Collected data entries
-- Opening Marker --

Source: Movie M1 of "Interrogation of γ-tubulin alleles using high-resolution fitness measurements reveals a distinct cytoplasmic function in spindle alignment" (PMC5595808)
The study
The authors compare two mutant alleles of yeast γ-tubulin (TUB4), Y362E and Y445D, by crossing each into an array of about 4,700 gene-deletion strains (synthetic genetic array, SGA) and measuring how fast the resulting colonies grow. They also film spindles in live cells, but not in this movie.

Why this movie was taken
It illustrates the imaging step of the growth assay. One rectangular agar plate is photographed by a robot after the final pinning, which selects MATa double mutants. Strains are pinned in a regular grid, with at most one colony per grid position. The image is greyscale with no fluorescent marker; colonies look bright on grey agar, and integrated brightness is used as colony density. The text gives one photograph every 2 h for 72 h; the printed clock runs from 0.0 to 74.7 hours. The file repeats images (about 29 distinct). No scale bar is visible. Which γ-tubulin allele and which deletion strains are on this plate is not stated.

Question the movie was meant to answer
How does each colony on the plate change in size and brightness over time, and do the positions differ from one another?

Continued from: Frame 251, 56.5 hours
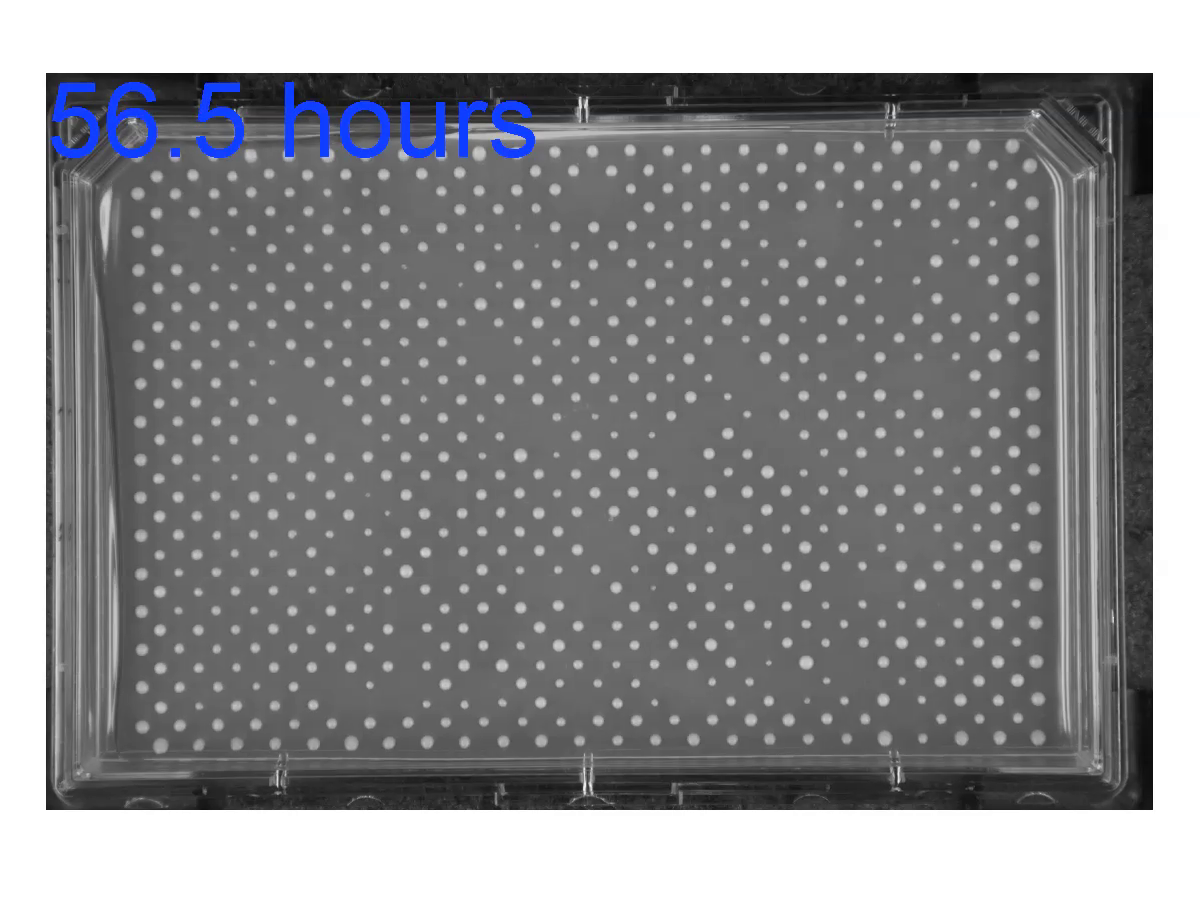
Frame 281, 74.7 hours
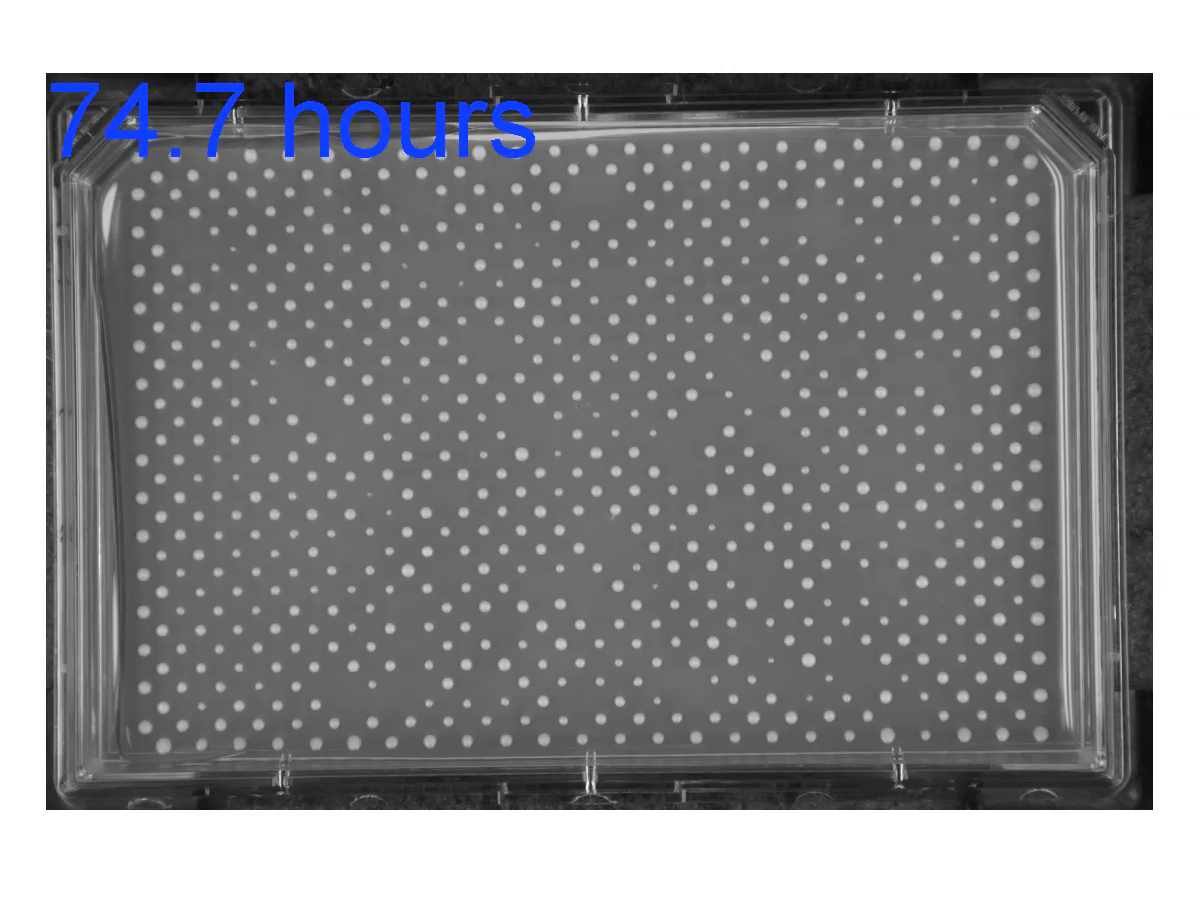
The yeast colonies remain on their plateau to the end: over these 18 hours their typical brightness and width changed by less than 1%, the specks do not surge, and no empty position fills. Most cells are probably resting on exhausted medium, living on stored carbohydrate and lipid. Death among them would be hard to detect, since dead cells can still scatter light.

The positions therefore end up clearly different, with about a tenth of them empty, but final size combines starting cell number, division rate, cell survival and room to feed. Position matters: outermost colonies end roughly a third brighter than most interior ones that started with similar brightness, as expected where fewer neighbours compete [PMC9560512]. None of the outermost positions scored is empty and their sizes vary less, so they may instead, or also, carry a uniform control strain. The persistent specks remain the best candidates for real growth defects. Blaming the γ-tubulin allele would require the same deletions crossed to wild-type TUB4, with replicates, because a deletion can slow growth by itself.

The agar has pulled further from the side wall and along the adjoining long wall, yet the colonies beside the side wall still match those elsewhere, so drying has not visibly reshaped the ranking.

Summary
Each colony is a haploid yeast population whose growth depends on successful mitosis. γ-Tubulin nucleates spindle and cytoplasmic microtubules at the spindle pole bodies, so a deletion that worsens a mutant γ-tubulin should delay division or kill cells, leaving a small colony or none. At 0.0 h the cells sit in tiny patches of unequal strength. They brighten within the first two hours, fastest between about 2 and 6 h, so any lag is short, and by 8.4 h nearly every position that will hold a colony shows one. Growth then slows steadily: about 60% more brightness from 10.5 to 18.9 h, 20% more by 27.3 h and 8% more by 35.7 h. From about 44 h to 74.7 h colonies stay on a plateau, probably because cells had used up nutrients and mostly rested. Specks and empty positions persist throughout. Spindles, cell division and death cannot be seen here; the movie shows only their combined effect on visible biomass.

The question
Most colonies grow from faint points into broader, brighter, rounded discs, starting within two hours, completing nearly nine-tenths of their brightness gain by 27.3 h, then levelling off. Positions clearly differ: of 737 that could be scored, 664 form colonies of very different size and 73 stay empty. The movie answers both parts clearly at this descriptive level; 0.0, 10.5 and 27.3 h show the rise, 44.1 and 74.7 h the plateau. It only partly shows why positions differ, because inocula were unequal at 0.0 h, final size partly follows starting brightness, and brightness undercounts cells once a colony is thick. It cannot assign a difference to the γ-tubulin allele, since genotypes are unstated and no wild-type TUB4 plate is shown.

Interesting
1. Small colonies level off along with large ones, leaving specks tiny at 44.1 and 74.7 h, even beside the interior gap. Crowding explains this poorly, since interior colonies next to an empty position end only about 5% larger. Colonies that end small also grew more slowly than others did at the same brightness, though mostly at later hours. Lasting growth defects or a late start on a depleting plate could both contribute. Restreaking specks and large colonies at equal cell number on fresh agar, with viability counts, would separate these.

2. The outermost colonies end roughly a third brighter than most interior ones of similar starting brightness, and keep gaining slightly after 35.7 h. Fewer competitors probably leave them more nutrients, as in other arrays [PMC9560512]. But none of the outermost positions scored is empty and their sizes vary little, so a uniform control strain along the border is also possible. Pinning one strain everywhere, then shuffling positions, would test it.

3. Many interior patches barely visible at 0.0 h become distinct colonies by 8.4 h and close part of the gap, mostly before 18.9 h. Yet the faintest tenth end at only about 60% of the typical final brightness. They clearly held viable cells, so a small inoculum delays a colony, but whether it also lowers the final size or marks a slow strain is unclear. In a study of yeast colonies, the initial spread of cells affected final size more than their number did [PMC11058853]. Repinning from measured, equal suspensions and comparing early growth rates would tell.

-- Closing Marker --

_WORK TO BE COMPLETED_
The required answer is each line of the entries containing the string "alleles".

_ANSWER FOR THE TASK_
Source: Movie M1 of "Interrogation of γ-tubulin alleles using high-resolution fitness measurements reveals a distinct cytoplasmic function in spindle alignment" (PMC5595808)
The authors compare two mutant alleles of yeast γ-tubulin (TUB4), Y362E and Y445D, by crossing each into an array of about 4,700 gene-deletion strains (synthetic genetic array, SGA) and measuring how fast the resulting colonies grow. They also film spindles in live cells, but not in this movie.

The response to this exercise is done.